_Assignment_
Exclude the pictures and repeat all of the data exactly.

_Data for review_
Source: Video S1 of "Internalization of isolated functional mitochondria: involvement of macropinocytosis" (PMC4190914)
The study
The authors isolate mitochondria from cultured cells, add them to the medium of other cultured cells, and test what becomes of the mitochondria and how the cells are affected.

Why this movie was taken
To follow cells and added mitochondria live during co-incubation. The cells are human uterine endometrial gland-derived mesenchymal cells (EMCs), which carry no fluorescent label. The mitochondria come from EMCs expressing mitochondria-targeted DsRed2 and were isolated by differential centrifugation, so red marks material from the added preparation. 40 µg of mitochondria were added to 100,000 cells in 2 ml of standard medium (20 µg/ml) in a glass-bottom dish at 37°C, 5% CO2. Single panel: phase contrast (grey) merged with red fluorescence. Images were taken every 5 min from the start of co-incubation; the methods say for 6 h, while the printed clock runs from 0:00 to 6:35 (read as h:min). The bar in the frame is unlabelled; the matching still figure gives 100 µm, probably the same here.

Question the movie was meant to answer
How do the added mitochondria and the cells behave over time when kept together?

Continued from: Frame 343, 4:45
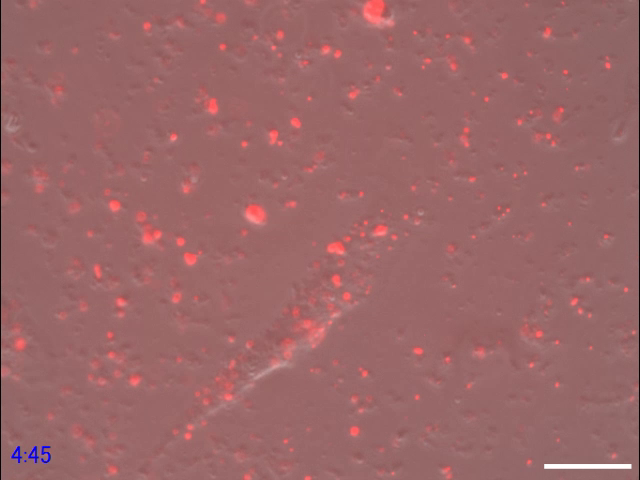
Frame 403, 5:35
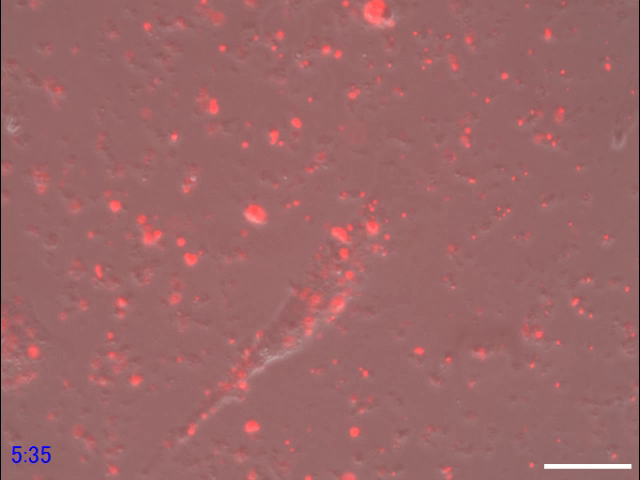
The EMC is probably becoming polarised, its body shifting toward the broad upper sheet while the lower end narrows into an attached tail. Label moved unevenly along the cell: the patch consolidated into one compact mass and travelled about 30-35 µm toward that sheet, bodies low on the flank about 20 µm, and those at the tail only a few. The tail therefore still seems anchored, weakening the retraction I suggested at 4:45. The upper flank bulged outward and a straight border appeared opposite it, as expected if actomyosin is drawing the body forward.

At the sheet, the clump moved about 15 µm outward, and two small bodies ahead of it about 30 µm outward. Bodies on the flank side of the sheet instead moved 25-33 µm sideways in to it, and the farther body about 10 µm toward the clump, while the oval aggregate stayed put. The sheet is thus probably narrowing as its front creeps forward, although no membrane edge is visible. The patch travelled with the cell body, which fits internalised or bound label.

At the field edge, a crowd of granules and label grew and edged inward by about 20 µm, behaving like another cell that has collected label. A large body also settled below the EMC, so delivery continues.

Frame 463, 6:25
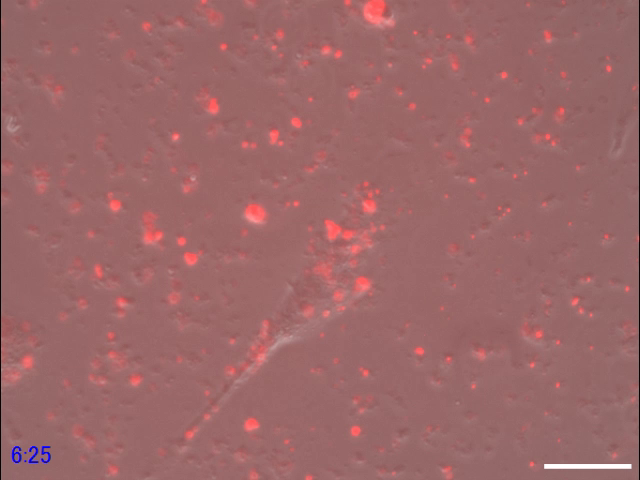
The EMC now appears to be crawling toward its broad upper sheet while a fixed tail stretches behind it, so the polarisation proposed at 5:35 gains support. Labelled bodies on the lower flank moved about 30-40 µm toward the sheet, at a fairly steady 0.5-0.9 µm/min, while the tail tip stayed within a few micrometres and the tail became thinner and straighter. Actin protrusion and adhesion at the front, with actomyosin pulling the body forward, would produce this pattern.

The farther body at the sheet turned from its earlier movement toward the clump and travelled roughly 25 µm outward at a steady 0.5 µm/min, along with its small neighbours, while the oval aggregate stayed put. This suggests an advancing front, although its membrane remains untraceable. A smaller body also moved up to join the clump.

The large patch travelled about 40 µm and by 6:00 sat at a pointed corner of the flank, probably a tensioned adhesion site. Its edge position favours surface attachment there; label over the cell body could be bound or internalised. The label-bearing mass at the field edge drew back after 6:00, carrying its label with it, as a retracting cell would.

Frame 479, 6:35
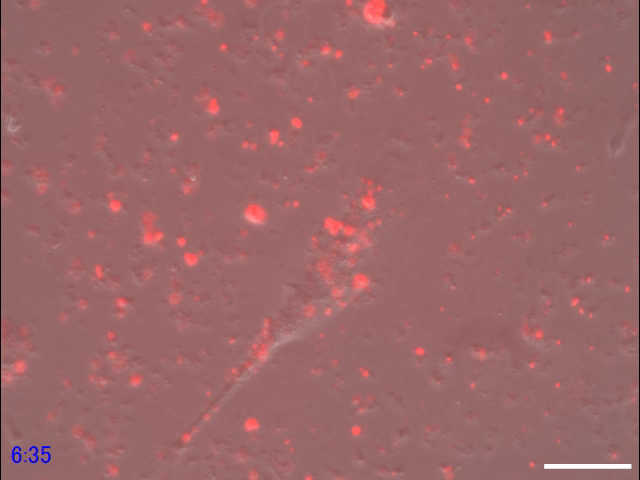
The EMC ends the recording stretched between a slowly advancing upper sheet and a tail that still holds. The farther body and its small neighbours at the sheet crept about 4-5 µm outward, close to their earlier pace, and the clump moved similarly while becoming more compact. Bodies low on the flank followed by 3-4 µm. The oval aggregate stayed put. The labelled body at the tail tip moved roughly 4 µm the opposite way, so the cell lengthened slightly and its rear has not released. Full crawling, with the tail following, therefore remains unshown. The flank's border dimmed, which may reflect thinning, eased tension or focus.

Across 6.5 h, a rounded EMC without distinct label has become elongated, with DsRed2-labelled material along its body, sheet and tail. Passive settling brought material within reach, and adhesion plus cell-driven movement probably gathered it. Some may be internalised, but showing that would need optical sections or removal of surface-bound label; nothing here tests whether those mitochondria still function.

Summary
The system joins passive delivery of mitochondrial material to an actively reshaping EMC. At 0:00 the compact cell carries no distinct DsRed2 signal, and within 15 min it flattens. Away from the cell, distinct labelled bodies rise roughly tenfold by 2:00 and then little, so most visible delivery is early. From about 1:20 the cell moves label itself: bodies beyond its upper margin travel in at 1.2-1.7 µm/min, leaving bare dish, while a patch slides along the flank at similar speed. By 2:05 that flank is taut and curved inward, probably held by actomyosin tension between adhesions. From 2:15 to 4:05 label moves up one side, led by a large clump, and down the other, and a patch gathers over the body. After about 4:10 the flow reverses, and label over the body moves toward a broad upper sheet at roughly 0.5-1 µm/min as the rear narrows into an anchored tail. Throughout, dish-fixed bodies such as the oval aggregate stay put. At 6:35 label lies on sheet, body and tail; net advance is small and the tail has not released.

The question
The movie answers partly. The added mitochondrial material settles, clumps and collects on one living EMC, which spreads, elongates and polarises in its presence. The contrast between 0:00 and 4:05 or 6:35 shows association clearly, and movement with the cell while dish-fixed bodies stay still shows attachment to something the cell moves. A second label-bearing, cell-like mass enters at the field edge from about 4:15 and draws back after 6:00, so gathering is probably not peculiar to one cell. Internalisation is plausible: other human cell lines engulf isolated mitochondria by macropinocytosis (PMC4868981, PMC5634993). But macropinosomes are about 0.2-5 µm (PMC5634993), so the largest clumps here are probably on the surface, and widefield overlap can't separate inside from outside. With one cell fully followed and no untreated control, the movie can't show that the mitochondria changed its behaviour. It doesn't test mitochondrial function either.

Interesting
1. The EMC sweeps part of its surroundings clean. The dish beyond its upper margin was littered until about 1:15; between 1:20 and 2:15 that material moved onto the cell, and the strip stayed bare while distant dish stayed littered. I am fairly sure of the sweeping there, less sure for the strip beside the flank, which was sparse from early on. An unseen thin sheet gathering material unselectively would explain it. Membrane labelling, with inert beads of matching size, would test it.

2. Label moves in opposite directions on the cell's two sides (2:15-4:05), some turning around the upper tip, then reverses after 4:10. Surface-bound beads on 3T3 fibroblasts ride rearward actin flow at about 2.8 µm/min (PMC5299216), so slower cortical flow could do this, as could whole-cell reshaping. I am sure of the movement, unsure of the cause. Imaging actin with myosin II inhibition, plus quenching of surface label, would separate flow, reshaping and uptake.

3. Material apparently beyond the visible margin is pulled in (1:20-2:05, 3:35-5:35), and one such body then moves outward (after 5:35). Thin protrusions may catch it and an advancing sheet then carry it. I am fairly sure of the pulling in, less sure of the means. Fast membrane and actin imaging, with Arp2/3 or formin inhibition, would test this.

_Written solution_
Source: Video S1 of "Internalization of isolated functional mitochondria: involvement of macropinocytosis" (PMC4190914)
The study
The authors isolate mitochondria from cultured cells, add them to the medium of other cultured cells, and test what becomes of the mitochondria and how the cells are affected.

Why this movie was taken
To follow cells and added mitochondria live during co-incubation. The cells are human uterine endometrial gland-derived mesenchymal cells (EMCs), which carry no fluorescent label. The mitochondria come from EMCs expressing mitochondria-targeted DsRed2 and were isolated by differential centrifugation, so red marks material from the added preparation. 40 µg of mitochondria were added to 100,000 cells in 2 ml of standard medium (20 µg/ml) in a glass-bottom dish at 37°C, 5% CO2. Single panel: phase contrast (grey) merged with red fluorescence. Images were taken every 5 min from the start of co-incubation; the methods say for 6 h, while the printed clock runs from 0:00 to 6:35 (read as h:min). The bar in the frame is unlabelled; the matching still figure gives 100 µm, probably the same here.

Question the movie was meant to answer
How do the added mitochondria and the cells behave over time when kept together?

Continued from: Frame 343, 4:45
Frame 403, 5:35
The EMC is probably becoming polarised, its body shifting toward the broad upper sheet while the lower end narrows into an attached tail. Label moved unevenly along the cell: the patch consolidated into one compact mass and travelled about 30-35 µm toward that sheet, bodies low on the flank about 20 µm, and those at the tail only a few. The tail therefore still seems anchored, weakening the retraction I suggested at 4:45. The upper flank bulged outward and a straight border appeared opposite it, as expected if actomyosin is drawing the body forward.

At the sheet, the clump moved about 15 µm outward, and two small bodies ahead of it about 30 µm outward. Bodies on the flank side of the sheet instead moved 25-33 µm sideways in to it, and the farther body about 10 µm toward the clump, while the oval aggregate stayed put. The sheet is thus probably narrowing as its front creeps forward, although no membrane edge is visible. The patch travelled with the cell body, which fits internalised or bound label.

At the field edge, a crowd of granules and label grew and edged inward by about 20 µm, behaving like another cell that has collected label. A large body also settled below the EMC, so delivery continues.

Frame 463, 6:25
The EMC now appears to be crawling toward its broad upper sheet while a fixed tail stretches behind it, so the polarisation proposed at 5:35 gains support. Labelled bodies on the lower flank moved about 30-40 µm toward the sheet, at a fairly steady 0.5-0.9 µm/min, while the tail tip stayed within a few micrometres and the tail became thinner and straighter. Actin protrusion and adhesion at the front, with actomyosin pulling the body forward, would produce this pattern.

The farther body at the sheet turned from its earlier movement toward the clump and travelled roughly 25 µm outward at a steady 0.5 µm/min, along with its small neighbours, while the oval aggregate stayed put. This suggests an advancing front, although its membrane remains untraceable. A smaller body also moved up to join the clump.

The large patch travelled about 40 µm and by 6:00 sat at a pointed corner of the flank, probably a tensioned adhesion site. Its edge position favours surface attachment there; label over the cell body could be bound or internalised. The label-bearing mass at the field edge drew back after 6:00, carrying its label with it, as a retracting cell would.

Frame 479, 6:35
The EMC ends the recording stretched between a slowly advancing upper sheet and a tail that still holds. The farther body and its small neighbours at the sheet crept about 4-5 µm outward, close to their earlier pace, and the clump moved similarly while becoming more compact. Bodies low on the flank followed by 3-4 µm. The oval aggregate stayed put. The labelled body at the tail tip moved roughly 4 µm the opposite way, so the cell lengthened slightly and its rear has not released. Full crawling, with the tail following, therefore remains unshown. The flank's border dimmed, which may reflect thinning, eased tension or focus.

Across 6.5 h, a rounded EMC without distinct label has become elongated, with DsRed2-labelled material along its body, sheet and tail. Passive settling brought material within reach, and adhesion plus cell-driven movement probably gathered it. Some may be internalised, but showing that would need optical sections or removal of surface-bound label; nothing here tests whether those mitochondria still function.

Summary
The system joins passive delivery of mitochondrial material to an actively reshaping EMC. At 0:00 the compact cell carries no distinct DsRed2 signal, and within 15 min it flattens. Away from the cell, distinct labelled bodies rise roughly tenfold by 2:00 and then little, so most visible delivery is early. From about 1:20 the cell moves label itself: bodies beyond its upper margin travel in at 1.2-1.7 µm/min, leaving bare dish, while a patch slides along the flank at similar speed. By 2:05 that flank is taut and curved inward, probably held by actomyosin tension between adhesions. From 2:15 to 4:05 label moves up one side, led by a large clump, and down the other, and a patch gathers over the body. After about 4:10 the flow reverses, and label over the body moves toward a broad upper sheet at roughly 0.5-1 µm/min as the rear narrows into an anchored tail. Throughout, dish-fixed bodies such as the oval aggregate stay put. At 6:35 label lies on sheet, body and tail; net advance is small and the tail has not released.

The question
The movie answers partly. The added mitochondrial material settles, clumps and collects on one living EMC, which spreads, elongates and polarises in its presence. The contrast between 0:00 and 4:05 or 6:35 shows association clearly, and movement with the cell while dish-fixed bodies stay still shows attachment to something the cell moves. A second label-bearing, cell-like mass enters at the field edge from about 4:15 and draws back after 6:00, so gathering is probably not peculiar to one cell. Internalisation is plausible: other human cell lines engulf isolated mitochondria by macropinocytosis (PMC4868981, PMC5634993). But macropinosomes are about 0.2-5 µm (PMC5634993), so the largest clumps here are probably on the surface, and widefield overlap can't separate inside from outside. With one cell fully followed and no untreated control, the movie can't show that the mitochondria changed its behaviour. It doesn't test mitochondrial function either.

Interesting
1. The EMC sweeps part of its surroundings clean. The dish beyond its upper margin was littered until about 1:15; between 1:20 and 2:15 that material moved onto the cell, and the strip stayed bare while distant dish stayed littered. I am fairly sure of the sweeping there, less sure for the strip beside the flank, which was sparse from early on. An unseen thin sheet gathering material unselectively would explain it. Membrane labelling, with inert beads of matching size, would test it.

2. Label moves in opposite directions on the cell's two sides (2:15-4:05), some turning around the upper tip, then reverses after 4:10. Surface-bound beads on 3T3 fibroblasts ride rearward actin flow at about 2.8 µm/min (PMC5299216), so slower cortical flow could do this, as could whole-cell reshaping. I am sure of the movement, unsure of the cause. Imaging actin with myosin II inhibition, plus quenching of surface label, would separate flow, reshaping and uptake.

3. Material apparently beyond the visible margin is pulled in (1:20-2:05, 3:35-5:35), and one such body then moves outward (after 5:35). Thin protrusions may catch it and an advancing sheet then carry it. I am fairly sure of the pulling in, less sure of the means. Fast membrane and actin imaging, with Arp2/3 or formin inhibition, would test this.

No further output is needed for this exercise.